尼克从后排探过身,一把攥住前方的副驾椅背。
保罗把油门几乎踩进底盘,轿车像匹脱缰的疯兽,在深夜公路上死死咬着前方那辆漆黑皮卡。
“……”
“前面那司机我感觉像之前那个杀人犯”保罗牙关紧咬,声音绷得发颤,满是压不住的躁意。
“你别开玩笑了。”尼克脸色瞬间惨白,“那人早死了,我们亲眼看着的”
“保罗,你还好吗?”安娜紧紧攥着安全带。
保罗现在的样子,让她打心底里发慌。
保罗没有应声,双眼死死锁着前方夜色里那辆越缩越小的皮卡。幸好深夜公路空旷无人,否则以他这种玩命般的车技,早该被人拦停怒骂。
而前方皮卡内,锈铁钉懒懒倚着座椅,冷眼看着后视镜里越来越刺眼、越来越近的车灯。
没料到,这几只慌不择路的老鼠,竟自己撞回了笼子。
他侧过头,望向副驾上跟着电台旋律轻轻哼歌的温年。
眼底那层终年不散的冰冷戾气,竟在这细碎柔软的歌声里,一点点沉了下去,软得不像话。
“诶,后边好像有人一直跟着我们。”
皮卡缓缓减速,温年才后知后觉察觉到不对劲,那辆车贴得异常近,“不会是抢劫吧……这地方这么偏,还真像能干这种事的地方。”
“别怕,我保护你。”
锈铁钉淡淡一句,直接踩停皮卡。他推开车门,长腿一迈便落地,高大身影在夜色里极具压迫感。
温年也抓起小包,指尖悄悄摸进包里,握住那枚带着冰冷金属触感的玩具,指尖微微收紧。
不远处,保罗望着一步步走近的高大男人,指节攥得发白,心底疯狂翻涌着一脚油门狠狠撞上去的冲动。
“咚咚。”
锈铁钉屈指,不轻不重地敲了敲车窗。
那声响不大,却像敲在保罗的太阳穴上,震得他脑子一麻。
“一直跟着我们,有事?”
锈铁钉开口,语气平静,却带着一股不容置疑的冷硬。
四目相对的瞬间,保罗心头猛地一虚。
对方那双眼睛太沉、太暗,像深不见底的寒潭,看得他浑身发僵。
他忽然开始后悔。
就算追上来又能怎样?没有证据,没有证人,全凭自己一段说不清的直觉。一时头脑发热,此刻反倒把自己架在了火上。
“没、没事……”
“抱歉抱歉,是误会,我们认错人了。”
尼克见保罗僵在原地半天说不出话,连忙摇下车窗,对着眼前这个接近两米、一看就不好惹的男人连连赔笑,“我们这就掉头离开,不打扰你们。

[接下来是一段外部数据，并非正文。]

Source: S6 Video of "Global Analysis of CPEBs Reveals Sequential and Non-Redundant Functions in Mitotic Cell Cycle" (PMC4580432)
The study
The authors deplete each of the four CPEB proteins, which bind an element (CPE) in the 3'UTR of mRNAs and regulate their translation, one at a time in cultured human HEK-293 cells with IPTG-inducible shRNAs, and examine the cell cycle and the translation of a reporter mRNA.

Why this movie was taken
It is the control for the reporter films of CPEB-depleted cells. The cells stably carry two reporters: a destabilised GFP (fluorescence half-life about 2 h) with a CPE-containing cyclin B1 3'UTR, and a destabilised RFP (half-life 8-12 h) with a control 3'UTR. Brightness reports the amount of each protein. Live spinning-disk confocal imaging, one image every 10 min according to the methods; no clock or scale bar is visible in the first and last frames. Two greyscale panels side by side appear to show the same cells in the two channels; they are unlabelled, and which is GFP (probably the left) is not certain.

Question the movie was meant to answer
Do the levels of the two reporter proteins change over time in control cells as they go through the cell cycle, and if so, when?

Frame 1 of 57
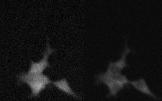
These are control HEK-293 cells with all four CPEB proteins intact, each making two reporter proteins that differ in their mRNA's 3'UTR. CPEBs bind the CPEs of the cyclin B1 3'UTR and, as known from oocytes and other cells, can hold such an mRNA silent with a short poly(A) tail or promote its polyadenylation and translation, often around entry into M phase. The CPE-bearing GFP should therefore show cell-cycle changes in translation, while the RFP, with its control 3'UTR, reports general expression. Each level reflects synthesis minus decay: GFP, with its 2 h half-life, can fall within a few hours of translation stopping, whereas RFP averages over a longer period.

At the start the cells appear to be in interphase: a small clump, its cell borders unresolved, sends out a tapering process and touches a spindle-shaped neighbour through a thin contact, and no cell is rounded for mitosis. Both reporters are already present throughout the cell bodies, so neither mRNA is fully silenced. The signal is stronger in the probable GFP panel, but different fluorophores and camera settings prevent comparing amounts. Later, rounding will thicken a cell and could brighten both reporters without new synthesis, so a change in GFP relative to RFP will be the more telling sign.

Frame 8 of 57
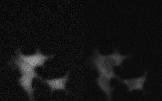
The cells stay in interphase for these 70 minutes and put their activity into crawling and reshaping. The clump's long upper process is pulled in within about 20 minutes and becomes a broad lobe, while its lower end draws out into a tail. The neighbour changes from a spindle to a compact, many-cornered cell, and its contact with the clump is lost and re-formed as a thin strand. Actin-driven protrusion and myosin contraction probably power this, as in other migrating cells. The clump now looks like at least two cells, one forming the lobe.

GFP summed over all the cells creeps up by about a tenth, while summed RFP rises only a few per cent. Summing over whole cells largely removes the effect of shape, so this is probably a small real gain in GFP. Without new synthesis, GFP would have lost about a third by now, so the CPE-bearing mRNA is already being translated fast enough to more than offset decay. RFP would have lost only about a tenth or less, so its steadiness says little about its synthesis.

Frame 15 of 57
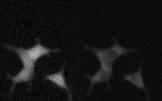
The cells remain in interphase and keep remodelling their protrusions and contacts. The strand joining the neighbour to the clump stretches thin and is lost within about 30 to 50 minutes. The neighbour becomes triangular, with long processes, and the clump narrows into an upper and a lower part that each extend fine processes, supporting the idea of at least two cells still attached.

RFP is weaker in a rounded area inside the upper lobe, where GFP is strongest. That area is probably an intact nucleus that admits GFP but largely excludes RFP, though overlapping cells with different expression could also explain it. Local GFP/RFP differences therefore need not mean different translation.

The cells go on accumulating GFP faster than RFP. The neighbour, which can be measured alone while detached, gains about a fifth in total GFP over these 70 minutes and only about 5% in RFP; the clump changes in the same direction but less. Shape cannot readily change one reporter's total and not the other's, so synthesis of the CPE-bearing reporter probably exceeds its loss in all the cells, well before any sign of mitosis. Slower GFP loss would look the same.

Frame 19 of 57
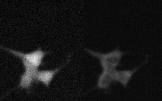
The upper cell compacts, and both its reporters brighten together, so this is probably mostly thickening and not a switch in translation of the CPE-bearing mRNA. Over about 40 minutes GFP in and around its centre strengthens by roughly 30% and RFP by at least as much, leaving their ratio there unchanged. The cell looks strikingly GFP-rich because the strongest GFP lies over the RFP-poor area, where RFP is largely kept out. Across all the cells together, GFP gains about 6% and RFP about 3%, so the slow general rise of GFP relative to RFP continues.

That area remains a distinct, RFP-poor oval, consistent with an intact nucleus and interphase. A second, fainter RFP-poor oval in the lower part, together with the differing GFP levels, supports at least two cells.

The neighbour meanwhile retracts its lower process, reaches toward the clump and joins its lower part within about 20 to 30 minutes, then broadens the contact. A trailing process is left on its far side, as in a crawling cell. No cell has rounded up.

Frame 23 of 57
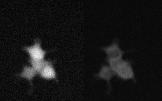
The three cells now draw together, and the lower one stands out as GFP-poor. The upper cell withdraws its long side process within about 30 minutes and becomes compact. Its GFP and RFP both end within about 5 to 10% of where they were, with the RFP-poor oval still visible, so its nucleus is probably intact and no separate rise in GFP shows in this interval.

The neighbour pulls in its trailing process, swings alongside the clump and becomes a plump oval. Its GFP and RFP each brighten by about 40%, as expected when a cell simply thickens. Its RFP looks more even in the latest frame, which could mean nuclear envelope breakdown but equally a change of focus or overlap.

The lower cell narrows its link to the others and stays GFP-poor, so the cells differ in GFP content. GFP summed over all of them rises by about 5% and RFP by about 2%, so the small gain of GFP over RFP goes on. None has divided.

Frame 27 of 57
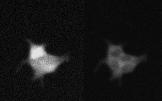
The upper cell becomes more compact, and both reporters strengthen in it: RFP by about a third, GFP by about a fifth, although GFP now touches the display limit, which hides part of its rise. Thickening explains a parallel change well, so this brightness is not evidence that translation of the CPE-bearing mRNA has been switched up in this cell. The RFP-poor oval persists, so its nucleus is probably intact and the cell still in interphase. Summed over all the cells, the rise of GFP relative to RFP since the start, about a quarter, levels off here.

The neighbour shows how strongly shape alone affects GFP: its signal drops as it stretches into a tail, jumps within 10 minutes as it snaps back and rounds, then falls again as it spreads. A 2 h half-life cannot produce such swings. RFP-poor areas are again visible in the lower cells, so the earlier even RFP in the neighbour was probably focus or overlap, not nuclear envelope breakdown.

The lower cell is drawn in, merging all into one compact clump, possibly of four cells. None has divided.

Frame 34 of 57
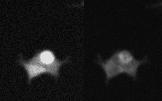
The upper cell now appears to enter mitosis: between about 300 and 320 minutes it withdraws its corners and becomes a smooth sphere, while its companions stay spread. As known from other cells, mitotic rounding combines loss of adhesion, cortical actomyosin tension and internal pressure. RFP in its centre roughly doubles over these minutes as the RFP-poor oval disappears, consistent with nuclear envelope breakdown letting RFP mix through the cell. A smaller dark patch then appears in the sphere, perhaps condensed chromosomes excluding RFP. Rounding before death is possible, but no blebbing is visible.

The jump in RFP belongs to this mixing and to thickening more than to synthesis, because RFP summed over all the cells rises only a few per cent during the rounding. GFP in the sphere is at the display limit, so its own change cannot be followed. Both reporters had been brightening together in this cell beforehand, so its GFP does not mark a clear pre-mitotic switch.

The GFP-richer lower cell, probably the former neighbour, brightens and dims again in both reporters as it compacts and spreads, so shape still explains most of its swings. No cell has divided.

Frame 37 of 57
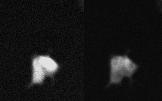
The upper cell divides, which confirms that its rounding was mitotic and makes death unlikely. Within 10 minutes the sphere becomes two similar-sized, GFP-rich daughters separated by a cleft, so anaphase and furrow ingression fall between images. The dark patch in the sphere's RFP was therefore probably condensed chromosomes. In the next 20 minutes the daughters elongate and press together until GFP no longer shows the cleft. They are probably re-adhering as they leave mitosis, rather than fusing again.

Both daughters inherit high GFP, as expected when cytoplasm is simply shared out: division halves the amount per cell, not the concentration. GFP is still near the display limit, and halting synthesis would remove only about a tenth in 20 minutes, so whether translation of the CPE-bearing mRNA falls after mitosis cannot yet be judged.

The GFP-richer lower cell narrows and brightens in both reporters, RFP at least as much as GFP. Compaction, with some overlap of its neighbours, probably accounts for this, so it is not evidence of new GFP synthesis before a mitosis of its own.

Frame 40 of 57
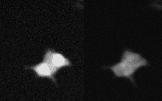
The clump spreads out and rearranges after the division, and its cells now differ sharply in GFP. Two compact GFP-rich areas sit at opposite ends, with GFP-poorer cytoplasm, probably one or more other cells, between and beside them. The upper area is probably one or both daughters, and the lower one the GFP-rich lower cell, which keeps its place in the clump from image to image, although borders are blurred.

The lower cell shortens and thickens, and both reporters brighten together: over 30 minutes RFP there rises by about 30%, while GFP climbs from graded levels to the display limit, which hides the rest of its rise. Compaction fits this best, so the brightening does not by itself show faster translation of the CPE-bearing mRNA. The cell has not rounded.

RFP becomes dimmer and more even over the upper part, too fast for an 8-12 h half-life, while RFP summed over all the cells does not fall; flattening, lost overlap or focus is therefore likelier than decay. GFP in the upper area stays bright. Stopping synthesis at division would have cost about a quarter by now, which saturation could hide, so post-mitotic translation remains unresolved.

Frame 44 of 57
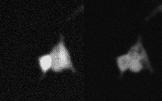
The GFP-rich cell at the upper end spreads into a broad triangle with drawn-out corners, and its bright area gives way to graded GFP within the last 10 minutes. Decay could remove only about 6% in that time. RFP also dims along its outer side, and GFP summed over all the cells does not fall, so flattening and dilution over a larger area are the likelier cause than a stop in translation. RFP-poor patches in its upper part may be interphase nuclei or simply thin regions.

The other GFP-rich cell shortens and swings its tail but keeps its corners and does not round, so its high GFP has not led to mitosis so far. Its RFP roughly matches that of the plump, GFP-poorer cell beside it. Thickness alone therefore cannot explain the GFP difference, and the two probably differ in GFP synthesis or loss.

This compact cell can be followed back through the clump to the lower cell, probably the former neighbour, so the daughters of the first division most likely lie within the triangular group. About 90 minutes after division, decay alone would have removed some 40% of their GFP; saturation and overlap still leave post-mitotic translation open.

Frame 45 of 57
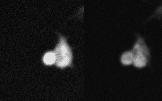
The GFP-rich cell beside the triangular clump now rounds up, probably entering mitosis. Within 10 minutes it withdraws its tail and corners and becomes a smooth sphere like the one that divided earlier. Its RFP looks slightly dimmer in the middle, which could be condensed chromosomes, but the contrast is too weak to be sure. Rounding alone is not proof of mitosis, and a division would settle it.

If it is mitotic, it is almost certainly the former lower cell: a daughter only about 100 minutes old could hardly have completed another cycle. In the hour or so before rounding its RFP rose together with its GFP, as the cell compacted, and GFP has been at the display limit since. As in the first cell, a selective rise of the CPE-bearing reporter just before M phase therefore cannot be shown.

The triangular clump contracts and regains GFP and some RFP, so its previous dimming was largely flattening, not decay.

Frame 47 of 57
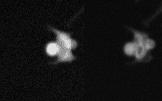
The rounded cell holds its smooth, spherical shape for at least 20 minutes without blebbing or dividing. This fits a cell assembling its spindle before anaphase, though mitosis still needs a division to confirm it. Its GFP stays near the display limit, so continued translation of the CPE-bearing mRNA cannot be read from it.

The clump beside it loosens and separates into cells with different reporter ratios. A small, round, GFP-poor cell emerges at its outer edge, with about half the sphere's GFP and about 60% of its RFP. A round shape alone therefore does not bring either reporter to the sphere's level. This cell is probably smaller or expresses less of both, with somewhat less GFP relative to RFP. Below it, RFP forms a ring around a dark oval, probably an intact interphase nucleus.

The spread cells, which probably include the daughters, now show GFP below the display limit. About two hours after division, decay alone would roughly halve it, but the GFP dimming over the last 10 minutes is too fast for decay; spreading and lost overlap probably contribute.

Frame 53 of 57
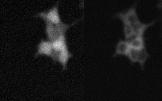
The rounded cell divides, confirming that its rounding was mitotic. Within 10 minutes the sphere becomes a two-lobed, GFP-rich body, and 10 minutes later it is two bright bodies joined by a narrow waist. One lies over or against a neighbour, so its larger size need not mean an unequal division.

The probable daughters then flatten and put out processes. Within about an hour RFP forms a ring around a dark oval in each, consistent with re-formed nuclei excluding RFP and a return to interphase.

Their GFP falls from the display limit to graded levels mostly within 20 to 40 minutes of division, but this is spreading, not loss of the protein. The group's area grows by about 60%, the brightest RFP dims by about 30% alongside the GFP, and the summed amounts of both reporters stay level or rise slightly. The movie therefore shows no drop in GFP amount as these cells leave mitosis, although some GFP was hidden at the display limit beforehand. The small, round GFP-poor cell flattens without visibly dividing. The middle of the clump remains GFP-poor despite comparable RFP, so cell-to-cell differences in GFP synthesis or loss persist.

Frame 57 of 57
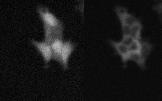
The cells stay in interphase, re-spreading and shifting over one another without rounding or dividing. The upper GFP-rich cell swings its process round and elongates, while the lower cells broaden into pointed corners. RFP outlines several dark ovals, probably intact nuclei.

The brightest GFP eases down slightly over these 40 minutes, but so does the brightest RFP, while the summed amounts of both reporters rise by about 5%. Decay alone would remove about a fifth of the GFP, and nothing is near the display limit now, so the CPE-bearing mRNA is probably still being translated about an hour and a half after the second division, fast enough to balance loss.

Four GFP-rich areas now surround GFP-poorer cytoplasm, as expected if they are the four daughters of the two divisions, though I cannot trace them all. If the first pair is among them, its GFP persists over three hours after division, which also points to continuing synthesis.

Overall, GFP gained on RFP slowly in the first four hours, even in the isolated neighbour, rather than in a burst before mitosis. Brightening of the dividing cells was shared by both reporters and so largely reflects compaction. GFP did not fall after either division in any way that spreading does not explain.

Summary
CPEBs bind the CPEs in the cyclin B1 3'UTR and can silence or activate the mRNA. GFP (half-life about 2 h) follows its synthesis fairly closely, while the control RFP averages over longer. For about four hours the interphase cells crawled, reshaped and gathered into one clump. Their summed GFP rose by nearly half and RFP by about a sixth, so the CPE-bearing mRNA was being translated faster than GFP was lost. One cell, already GFP-rich, rounded at 300–320 min, when RFP mixed into its nuclear area, and divided at about 340 min. A second, probably the former neighbour, rounded by 440 min and divided at about 470 min, so the cells cycled out of step. Both had brightened beforehand in GFP and RFP together as they compacted. The second pair of daughters dimmed mostly within 20–40 min by spreading, while summed GFP and RFP did not fall. By about 520 min RFP-poor ovals suggested re-formed nuclei. At 560 min the cells were spread interphase cells with graded GFP.

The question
The movie answers the question partly: both reporter levels change, but not in a clear cell-cycle pulse. GFP gained on RFP by about a quarter from the start to about 240 min (frames 1–25). This included the neighbour measured alone (about a fifth more GFP against 5% more RFP, frames 8–15), five hours before it rounded. That supports strong translation of the CPE-bearing mRNA in interphase, although slower GFP loss is possible. A selective rise just before mitosis is not shown: in both dividing cells RFP rose as much as GFP (frames 15–31 and 34–40), and display saturation then hid GFP. From about 310 min RFP kept rising while GFP levelled off, and by frames 51–57, with nothing saturated, the GFP/RFP ratio was back near its starting value. So relative GFP output eased at some point across the two mitoses, but the moment is hidden. GFP synthesis did not stop after division: summed GFP rose about 5% in the last hour, when decay alone would have removed nearly 30%. In the paper's film of the reporter without the CPE, GFP instead falls relative to RFP from the start, which fits a role for the CPE, but each film shows one small group. Only two divisions were seen, and the channel identity is inferred.

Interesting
1. Cells with similar RFP differ strongly in GFP, as in the compact and plump cells at about 430 min and the GFP-poor middle of the final group. This could reflect cell-cycle stage or stable differences in CPEB activity or reporter expression. I am fairly sure of the difference, not the cause. A cell-cycle sensor such as FUCCI, with reporter mRNA counted by FISH, would separate these.

2. RFP appears largely excluded from nuclei, whereas GFP enters, so a nucleus looks selectively GFP-rich until mitosis mixes the two. The RFP may be oligomeric and too large for nuclear pores, so local GFP/RFP ratios would mislead. I am fairly sure of the exclusion, less of the reason. A DNA dye, and the two fluorescent proteins swapped between UTRs, would test it.

3. GFP persists after both divisions, although ribosome profiling in another human cell line found general translation down by about a third in mitosis (PMC4548207), and CPEB1 is reported to be inactivated and CPEB4 activated by Cdk1 in M phase (PMC5089860). A mitotic dip of 30–40 min would barely dent a protein with a 2 h half-life, so one could go unseen here. I have moderate confidence. Unsaturated whole-cell GFP in z-stacks, a faster-decaying reporter and a mutated-CPE control would test it.

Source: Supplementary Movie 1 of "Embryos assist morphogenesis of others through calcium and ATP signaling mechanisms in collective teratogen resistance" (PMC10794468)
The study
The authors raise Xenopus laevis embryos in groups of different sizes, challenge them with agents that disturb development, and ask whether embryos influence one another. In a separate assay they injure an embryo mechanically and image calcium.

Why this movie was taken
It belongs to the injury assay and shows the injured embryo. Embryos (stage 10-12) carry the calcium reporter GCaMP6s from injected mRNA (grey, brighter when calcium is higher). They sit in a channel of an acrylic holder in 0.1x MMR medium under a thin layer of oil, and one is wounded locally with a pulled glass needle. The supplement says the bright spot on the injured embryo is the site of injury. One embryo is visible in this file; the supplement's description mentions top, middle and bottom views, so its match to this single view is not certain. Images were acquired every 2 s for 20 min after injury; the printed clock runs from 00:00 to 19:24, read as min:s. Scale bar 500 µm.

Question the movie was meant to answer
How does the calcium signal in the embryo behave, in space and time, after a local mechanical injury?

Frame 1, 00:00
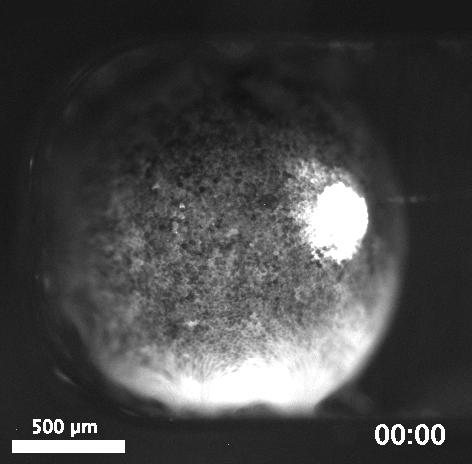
The Xenopus gastrula is a ball of cells wrapped in an outer epithelium, whose small, tightly joined cells appear here as a fine mosaic. Resting cells keep cytosolic calcium near 100 nM by pumping it out of the cell and into the ER, far below the roughly 0.2 mM expected in 0.1x MMR. A needle breach lets calcium flood into torn cells. In other wounded epithelia, including Xenopus, intact neighbours then raise their own calcium through channels, ER release and signals such as ATP or IP3, and this helps drive actomyosin contraction that closes the wound. The experiment asks how far this response travels and how long it lasts.

At clock zero the response is already under way, so there is no pre-injury baseline. GCaMP6s saturates in a patch roughly 250 by 350 µm, many cells across. Its ragged, cell-scale edge suggests that whole cells have switched to high calcium, probably including unbroken neighbours. A weaker, patchy fringe on the side facing the embryo's centre indicates partial recruitment there, while most of the epithelium stays dim. The broad glow along one embryo margin lies away from the wound and may reflect pale yolky tissue, uneven reporter or scattered light; one frame cannot separate these from raised calcium.

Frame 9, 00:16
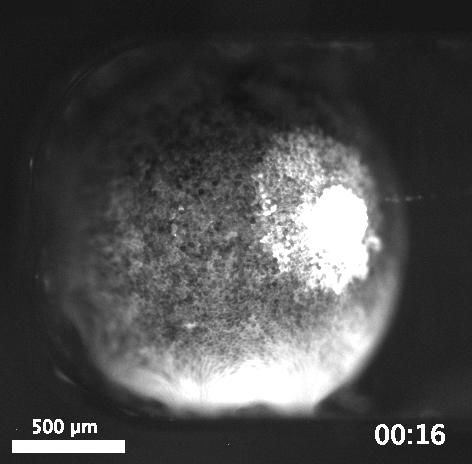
The calcium response is spreading from cell to cell through the intact epithelium. The responding zone advances about 155 to 190 µm inward in 16 s, averaging 10 to 12 µm/s. It moves at about 14 µm/s over the first 10 s and at 4 to 8 µm/s after that. That slowing fits a messenger diluting as it spreads, such as ATP outside cells or IP3 through gap junctions, better than a wave renewed at full strength by each cell, but the movie cannot identify the carrier.

Cells respond unequally. A few at the inner front flare well above their neighbours within 6 s and stay bright, perhaps because their stores, receptors or reporter levels differ. GCaMP6s saturation extends mainly toward the glowing margin, while the opposite side brightens only moderately. A small bright projection grows beside the wound's outer edge, possibly newly recruited cells or extruded material. The distant epithelium stays near its starting level, and the marginal glow is steady, which weakens the idea that it is wound-driven.

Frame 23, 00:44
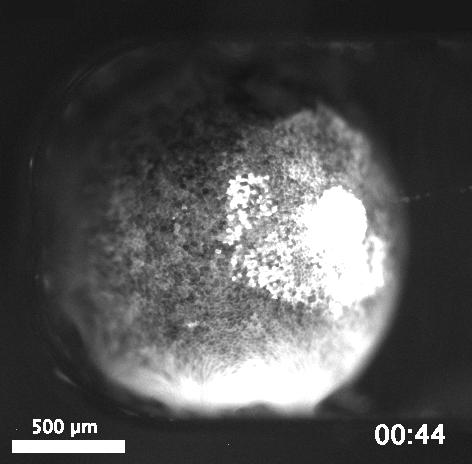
The intact epithelium is still recruiting cells, but more slowly: the inner front advances roughly 150 to 180 µm in 28 s, about 5 to 6.5 µm/s. The few early flaring cells become a cluster of dozens, growing mainly away from the wound, while dim cells persist among them. Cells at this front saturate GCaMP6s more strongly than many cells nearer the wound, so my earlier picture of simple messenger dilution now looks incomplete. Probably a spreading messenger triggers amplification, such as IP3-driven ER release, in the more sensitive cells; uneven reporter loading could exaggerate the contrast.

The sheet also starts to move. By about 30 s, cells 300 to 500 µm from the wound are sliding toward it, about 20 s after their calcium rose, which fits calcium-triggered actomyosin contraction.

Behind the lower front, some previously saturated cells dim enough to show a honeycomb, suggesting calcium clearance has begun, while the wound patch stays saturated. Away from the glowing margin, the response spreads about 100 µm but remains moderate. The projection lengthens into a band along the embryo surface, favouring recruited cells over extruded material. Distant epithelium remains near its starting level.

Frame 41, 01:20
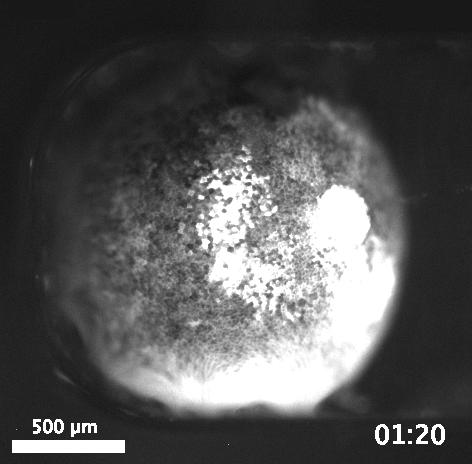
The epithelium now carries the calcium rise outward as a moving zone, with recovery behind it. The inner front advances another 100 to 130 µm in 36 s, about 3 to 4 µm/s, yet its cells still saturate GCaMP6s. That combination fits a spreading messenger that slows while sensitive cells amplify it locally. Scattered cells light up ahead of the packed front, so recruitment remains uneven.

The sheet is pulled toward the wound at the same time. Cells about 600 µm away slide 15 to 20 µm inward while those at 350 µm move only a few micrometres, so the tissue between them is shortening. Cells ahead of the front move before their own calcium rises, so they are probably dragged by contracting cells nearer the wound. In other Xenopus gastrulae, extracellular ATP makes this epithelium contract through actomyosin (PMC12516192).

Between the front and the wound, many cells have dimmed into a clear honeycomb, probably because pumps are returning calcium to the ER and outside medium. The wound core stays saturated, perhaps because damaged membranes keep leaking. The fastest spread, roughly 200 µm, follows the embryo's outer edge until the band merges with the marginal glow. The far epithelium remains near its starting level.

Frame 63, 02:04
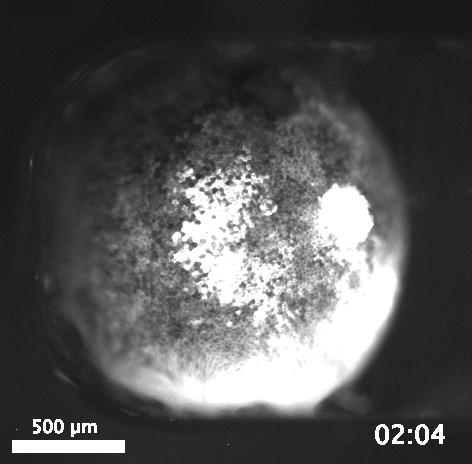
The epithelium's calcium wave is running out of reach. Its inner front gains about 100 to 115 µm in 44 s, roughly 2.5 µm/s, but nearly all of that comes before about 01:50, after which the edge barely moves. Probably the messenger has fallen below the level needed to trigger release in the next cells. The pull toward the wound now reaches farther out: cells about 750 µm away slide another 15 to 20 µm inward while those within 350 µm have almost stopped, so the shortening zone has spread outward with the calcium wave.

The cluster's wound-facing edge stays put and its early flaring cells still saturate GCaMP6s, so this zone is widening; my description of a moving zone with recovery behind it was too simple. These cells hold calcium high for longer than many nearer the wound, suggesting sustained release or entry, or slower clearance, though heavy reporter loading would also delay visible dimming. Persistent dim cells among them may be refractory or poorly loaded.

Recovery continues below the wound, where part of the saturated band fades to honeycomb, confirming a reversible calcium rise there. The wound core remains saturated with no clear closure, and distant epithelium remains unrecruited.

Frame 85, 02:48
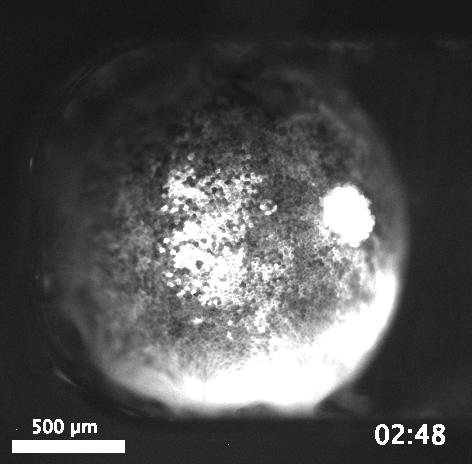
The epithelium is still recruiting a few cells at its inner front while calcium recovers across most of the area behind. The front gains about 40 to 60 µm, mostly by 02:26, then nearly stalls; so the pause I read as the wave running out of reach was only temporary. Recruitment now comes in patches, as expected if a weak messenger near threshold triggers only the more sensitive cells. One dim cell becomes enclosed by newly bright neighbours, so the signal can bypass a non-responder, through other contacts or outside cells.

The pull toward the wound has nearly stopped. Cells 750 µm away have moved about 45 µm inward since the start and those at 350 µm only about 15 µm, so the sheet between them is roughly 8% shorter in projection, as a contraction passing with the wave would leave it.

Within the cluster, solid GCaMP6s saturation breaks into a honeycomb, especially on its wound-facing side. Clearance is therefore overtaking release even there. The band below the wound also fades, and the adjoining marginal glow retreats slightly, so part of that glow was probably wound-driven after all. The wound core stays saturated, but its rim sharpens as neighbouring cells recover; this is not evidence of closure.

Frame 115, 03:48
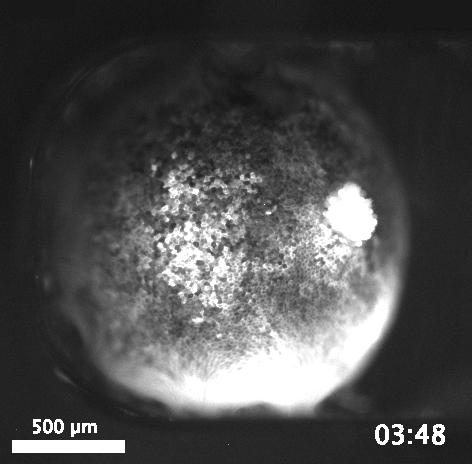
The epithelium beside the wound is mounting a second calcium rise while the first fades farther out. From about 03:20, recovered cells along the wound's lower inner rim brighten again. The response spreads outward cell by cell and around the rim, reaching roughly 150 to 180 µm by 03:48 (about 5 to 6 µm/s), though it remains patchy and mostly below GCaMP6s saturation. My picture of one wave followed by recovery was therefore incomplete. Tissue beside the wound, at rest since about 02:00, starts sliding inward again by a few micrometres, so the new rise is probably driving a second contraction.

These cells were not exhausted: pumps had probably refilled their ER, and their release channels had regained sensitivity. In other Xenopus gastrulae the wound calcium wave has a latent period: a wound about 2 min after the first evokes little calcium, and one several minutes later a full response (PMC10918254). The origin at the rim suggests renewed signalling from the still-saturated wound core, perhaps ATP from failing cells or tension on neighbours, but nothing here identifies the trigger.

In the distant cluster, saturation breaks further into individually resolved cells, so clearance continues, although a few cells at its far edge are newly recruited. The core shifts and changes outline slightly, without clear closure.

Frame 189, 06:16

”
他偷偷打量,这人轮廓硬朗,气质冷冽,可怎么看,也不像传闻中那般凶神恶煞的杀人狂。
就在气氛僵持到快要绷断时,远处忽然传来由远及近的警笛声。
“呜——呜——”
尖锐的鸣响划破深夜的寂静,像一记重锤狠狠砸在保罗紧绷的神经上,让他的心忽上忽下,跳得混乱不堪。
警车很快驶至,稳稳停在一旁。
一名金发中年警官率先推门下了车,眉眼间带着几分干练,保罗看着只觉得眼熟。
下一秒,他猛地反应过来。
是那个在旅馆见过的警察,爱金斯!
救星来了!
保罗心头一振,立刻推开车门,想上前说明情况。
“叔叔!”
一声清甜柔软的呼唤,先一步从皮卡旁响起。
爱金斯一看清从副驾下来的少女,脸上立刻化开熟稔温和的笑意,上前自然地轻轻抱了抱她:“你怎么跑这儿来了?出来玩。”
“小甜心,又漂亮了。”
语气是纯粹的长辈宠溺,温年是他老友的侄女,在他眼里和亲侄女没两样。
“这里怎么回事?”爱金斯收了笑,看向两边对峙的车辆。
“我和未婚夫去镇上买东西,这辆车从刚才起就一直跟着我们。”温年语气平静,简单把事情经过说清。
爱金斯微微颔首,转身走到保罗车旁,目光淡淡扫过三人:“是这样吗?”
他对这几个年轻人有点印象,却也仅限于有点印象,毕竟不是什么紧要的人,
“抱歉,警官,真的是误会,我们认错人了。”
尼克急得不停给保罗使眼色,生怕他再乱说话惹祸上身,“我们马上就走。”
保罗喉结狠狠滚动了一下,满心都是不甘与憋屈。
他不信这是巧合,不信那男人毫无问题,更不甘心就这样一无所获地离开。